(DATA FOR THIS EXERCISE begins)

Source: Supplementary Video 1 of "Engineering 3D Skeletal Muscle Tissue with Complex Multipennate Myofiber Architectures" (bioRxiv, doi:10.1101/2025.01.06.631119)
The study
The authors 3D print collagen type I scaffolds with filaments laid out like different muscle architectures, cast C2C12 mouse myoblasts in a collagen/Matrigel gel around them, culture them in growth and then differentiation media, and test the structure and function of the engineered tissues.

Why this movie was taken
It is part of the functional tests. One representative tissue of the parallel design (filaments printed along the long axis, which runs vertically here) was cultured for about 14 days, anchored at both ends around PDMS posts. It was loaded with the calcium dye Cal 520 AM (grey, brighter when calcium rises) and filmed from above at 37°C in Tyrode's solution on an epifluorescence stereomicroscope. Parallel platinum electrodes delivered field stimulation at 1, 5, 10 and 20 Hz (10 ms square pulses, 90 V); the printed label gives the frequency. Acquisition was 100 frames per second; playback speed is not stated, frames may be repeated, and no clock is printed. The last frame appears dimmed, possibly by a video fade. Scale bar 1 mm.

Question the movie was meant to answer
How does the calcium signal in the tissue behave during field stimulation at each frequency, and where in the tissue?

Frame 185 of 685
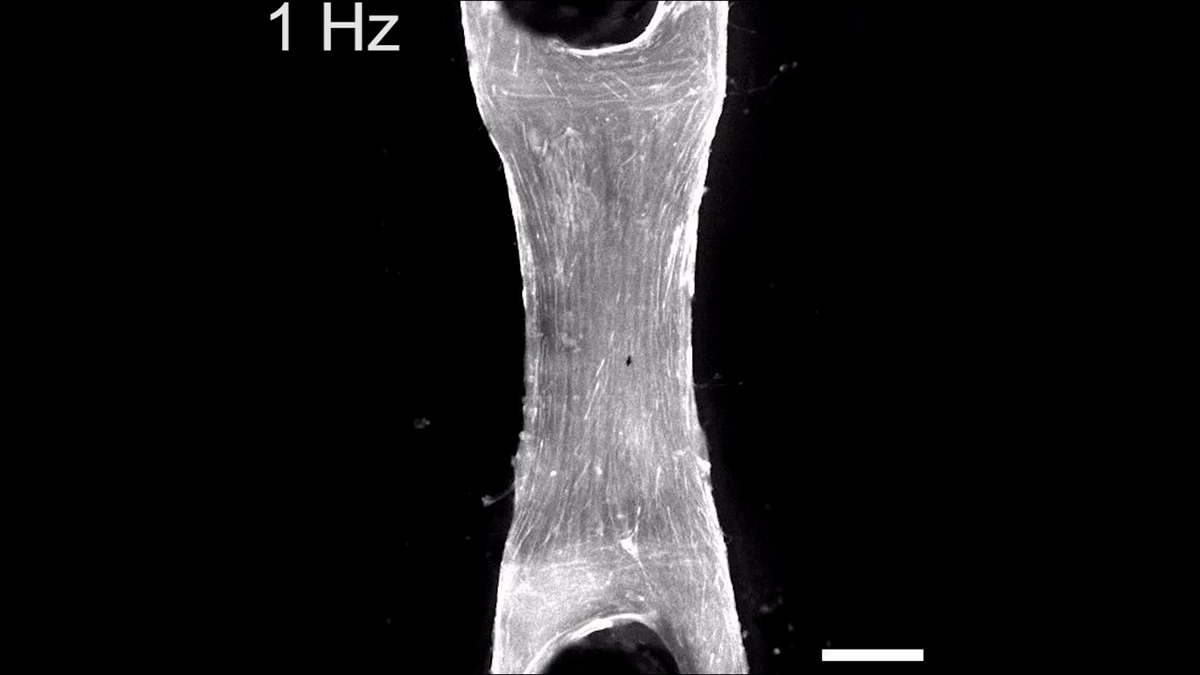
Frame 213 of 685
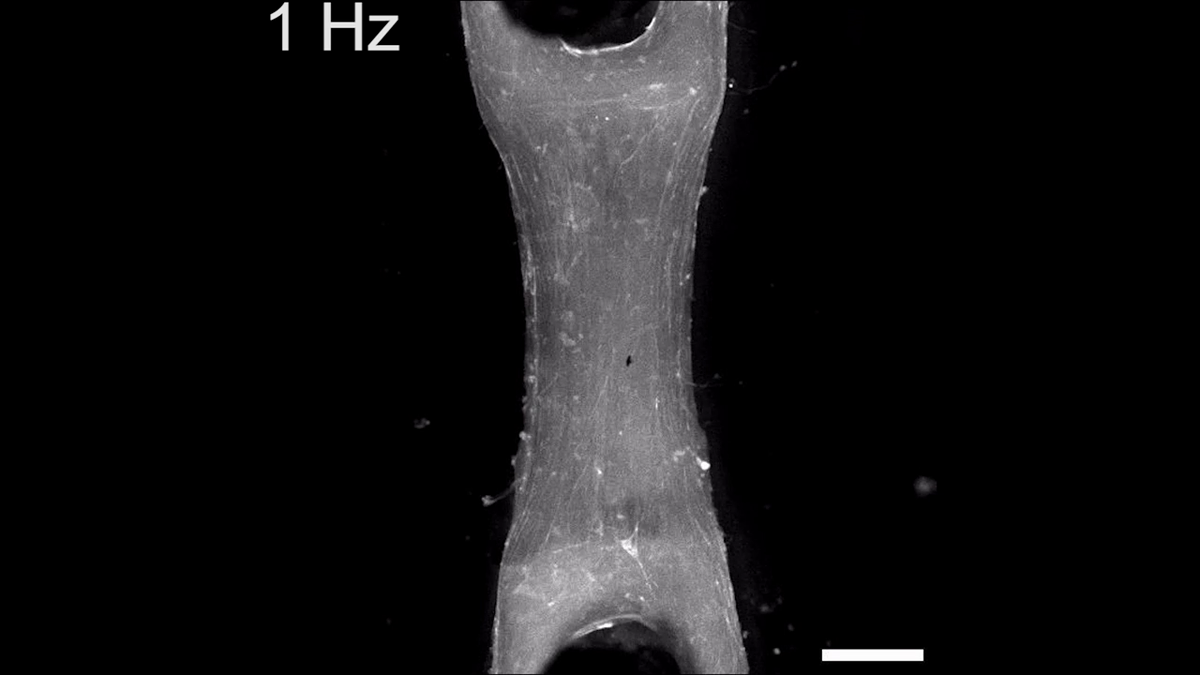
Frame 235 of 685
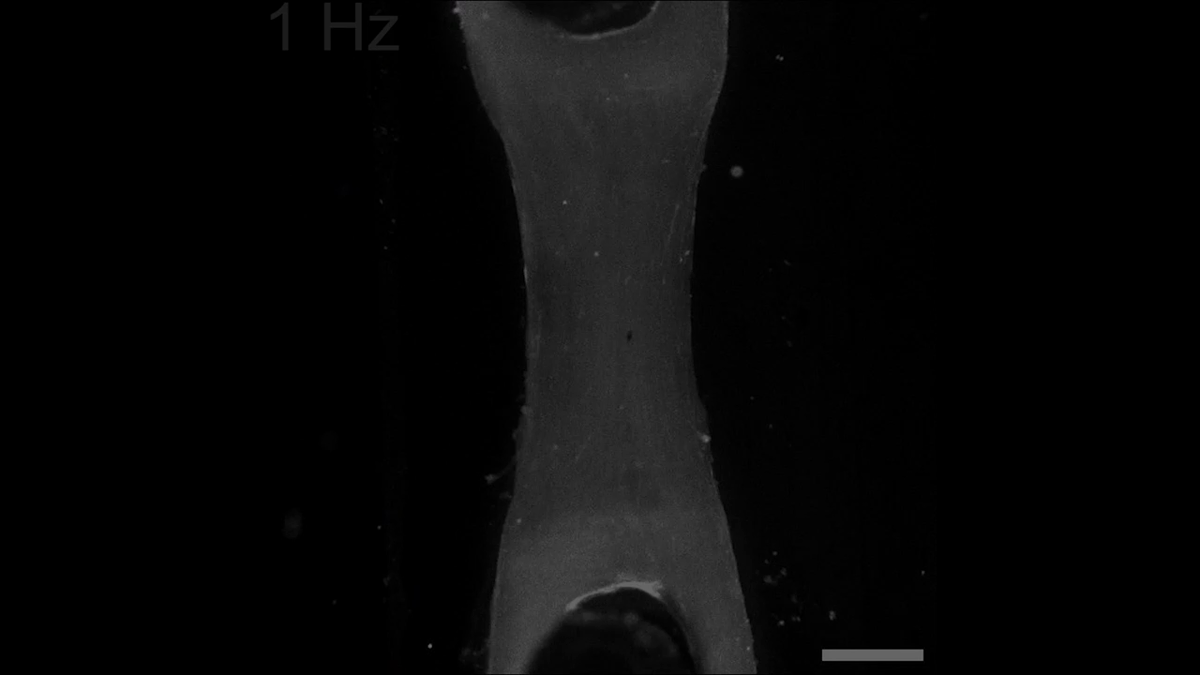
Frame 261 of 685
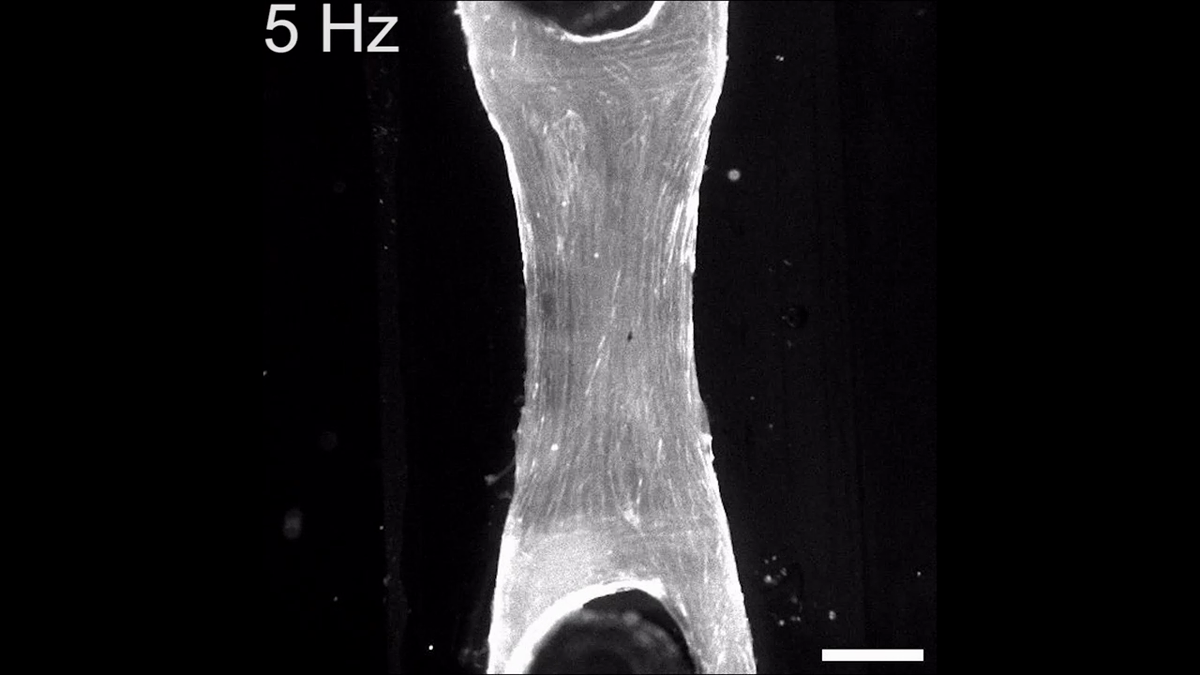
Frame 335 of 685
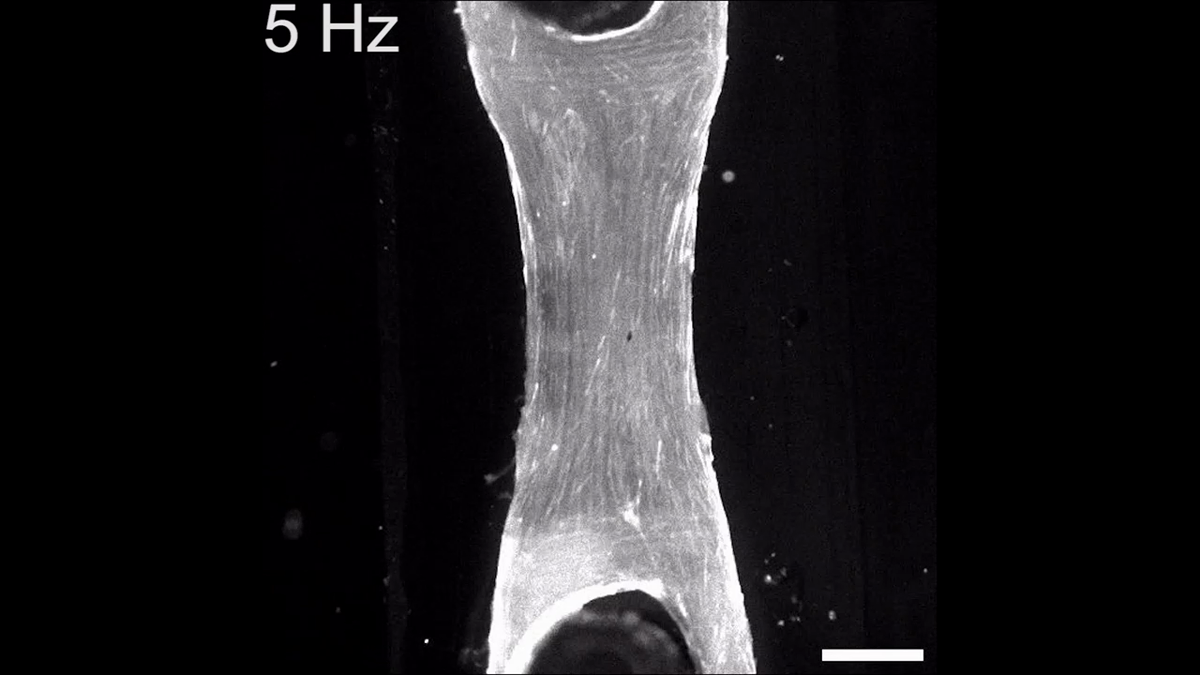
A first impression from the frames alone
The first calcium transient after rest decays more slowly than a paced 1 Hz transient, before any second pulse should have arrived. Frame measurements: five frames after the first 5 Hz response the shaft keeps about two thirds of its Cal 520 rise, whereas after a 1 Hz pulse most of the rise is gone by then. The second 5 Hz rise comes about six frames after the first, so summation cannot explain the slow fall of the first transient. From the third pulse onward the lows deepen to about 15-40% of the rise. Inference: the transient may depend on pacing history, long after rest and shortened by earlier pulses. Possible causes are a second action potential after the first pulse, longer ryanodine receptor opening from full stores, or SERCA that speeds up with activity. The early near-fusion at 10 Hz and the early peak at 20 Hz could share this cause. This differs from the summary, which calls the first two transients summation. Against it: the recordings were cut and repositioned, display scaling may differ, and the start of the 1 Hz train is not analysed.

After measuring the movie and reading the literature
Muscle calcium pulses shorten during 5 Hz pacing
In three of five engineered muscle tissues the first visible calcium pulse of a 5-per-second train fades more slowly than later pulses of that train, but its claimed slowness against once-per-second pulses depends largely on which resting level is used, and the authors' supplementary plot already shows the trend in two of these tissues.

A muscle fibre driven at 5 Hz releases calcium with each pulse and pumps it back before the next. The first reader saw the first release of the train linger longer than a 1 Hz release, and suggested that calcium handling depends on rest. No test of a cellular cause is possible here: there is no voltage record, low-affinity dye or store measurement.

Relative to later pulses of the same train, the lingering is real in 3 of 5 tissues. In the parallel tissue the first pulse keeps 0.73 of its rise and later pulses about 0.4-0.5 at the same delay. It holds in 451 of 451 blocks, in 475 of 476 in the unipennate tissue and in 824 of 834 in the convergent one, without clipped pixels. It precedes the second pulse, so summation cannot cause it. Bipennate and multipennate movies do not show it, though their first responses fall in the fade-in; Fig. S1F agrees for bipennate. The sudden change at the third pulse is mostly a sampling beat. Each architecture is one tissue.

The 1 Hz contrast is not secure. In the authors' Fig. S1D, at 0.15 and 0.20 s the first 5 Hz pulse is at 0.65 and 0.46 and a paced 1 Hz pulse at about 0.67 and 0.44, by eye. A gap appears only after subtracting the raised level between 1 Hz pulses. The single direct control, the convergent 1 Hz clip, goes against a rest effect: first and second pulses decay alike against true rest, but differ against the local baseline.

The mechanism is inference. I lean weakly, about 30%, towards declining release seen through a nearly saturated dye. Against it, blocks with larger responses are not slower (r=-0.26, -0.19, -0.03 in the three tissues), first peaks are lower than later ones, and wild-type adult fibres keep rising in 100 Hz trains. Faster uptake and prolonged first discharge remain open; the low, flat first unipennate response fits the latter.

The paper plots the trend for two of these tissues in Fig. S1D and E, without comment in the passages read. Fig. 7 has no calcium data. Force troughs deepen too, but also in bipennate, where calcium does not, so force is not clean support. The nearest opened result is sag, briefer twitches early in unfused trains of native muscle. What is left is a modest, already plotted trend, and a warning that baseline choice can create apparent differences in calcium decay.

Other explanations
1. Activity-speeded calcium uptake, about 25%. FOR: in S1D later 5 Hz troughs (0.24-0.27) are below the paced 1 Hz pulse at the same delay (about 0.44). AGAINST: smaller release predicts the same; absent in 2 of 5 tissues. Untested.

2. Prolonged, delayed or repeated discharge after the first pulse, about 20%. FOR: the unipennate first response is low and flat (33.7, 36.9, 33.7); after-bumps follow 1 Hz pulses at about 0.25-0.35 s. AGAINST: those bumps come later than the 0.15-0.2 s window; bump size does not track slowing (r=0.06); slowing is uniform although the authors report uncoupled myotubes.

3. Longer release from full stores after rest, about 10%. AGAINST: convergent first 1 Hz pulse from rest is not prolonged; bipennate first trough is deep.

4. Display, fade or sampling artefact, about 10% for the trend. It explains the step at pulse 3 but not the matched-phase difference in unsaturated, fade-corrected pixels, nor S1D and S1E.

5. Motion or another cause, about 5%. Motion is at most 0.7 px in the main movie.

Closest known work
NEAREST OPENED: PMC5358005 (passages). Same: responses become briefer early in an unfused train of fast muscle ('sag'). Differs: force in native EDL/soleus, with a phosphate and crossbridge mechanism, not calcium.

Source Fig. S1D/E (opened): the same experiment, trend plotted, not discussed in the passages read.

PMC10284414 (passages): model of sag; mentions reduced release and accelerated uptake for later fatigue. Differs: force model, cat muscle.

PMC3229475 (passages): release flux peaks early, then declines by inactivation and store depletion; fluo-4 needs correction for saturation and lag. AGAINST my leading cause: wild-type transients keep rising in a 100 Hz train; they decline only without calsequestrin-1. Differs: adult fibres, higher rate.

PMC5760720 (passages): human engineered bundles, GCaMP6 amplitude rises with frequency; no pulse-by-pulse decay in the passages seen.

PMC5021327 (search opening only): unfused tetanus as non-equal twitch-like responses.

LEFT AS NEW: only the matched-phase measurement, its presence in the convergent movie (not plotted), and the baseline control. I found no paper on first-pulse calcium decay in C2C12 tissue trains, in nine searches.

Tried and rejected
- Frame-by-frame lows: rejected, the 6.28-frame period beats against 2-frame sampling; matched-phase comparison used.
- Saturated pixels: excluded, effect stays.
- Local patch of fibres: rejected, 451 of 451, 475 of 476 and 824 of 834 blocks.
- After-bumps as the source: no correlation, r=0.06.
- Dye ceiling predicts slower decay where dF/F is larger: not found; probability lowered.
- Brightness ratios between clips: rejected, black levels differ.
- Bipennate and multipennate first response: inside the fade-in, not trusted.
- Earlier draft counted two positive tissues and called convergent weak; the block count moved it to three. It also said seven searches; there were nine.

(DATA FOR THIS EXERCISE ends)

= WHAT YOU NEED TO DO =
Leaving out the pictures, please output the lines in the entries above from the one with "Question the movie was meant to answer" through the one with "Frame 335 of 685", exactly as they are.

= RESULT OF THIS EXERCISE =
Question the movie was meant to answer
How does the calcium signal in the tissue behave during field stimulation at each frequency, and where in the tissue?

Frame 185 of 685
Frame 213 of 685
Frame 235 of 685
Frame 261 of 685
Frame 335 of 685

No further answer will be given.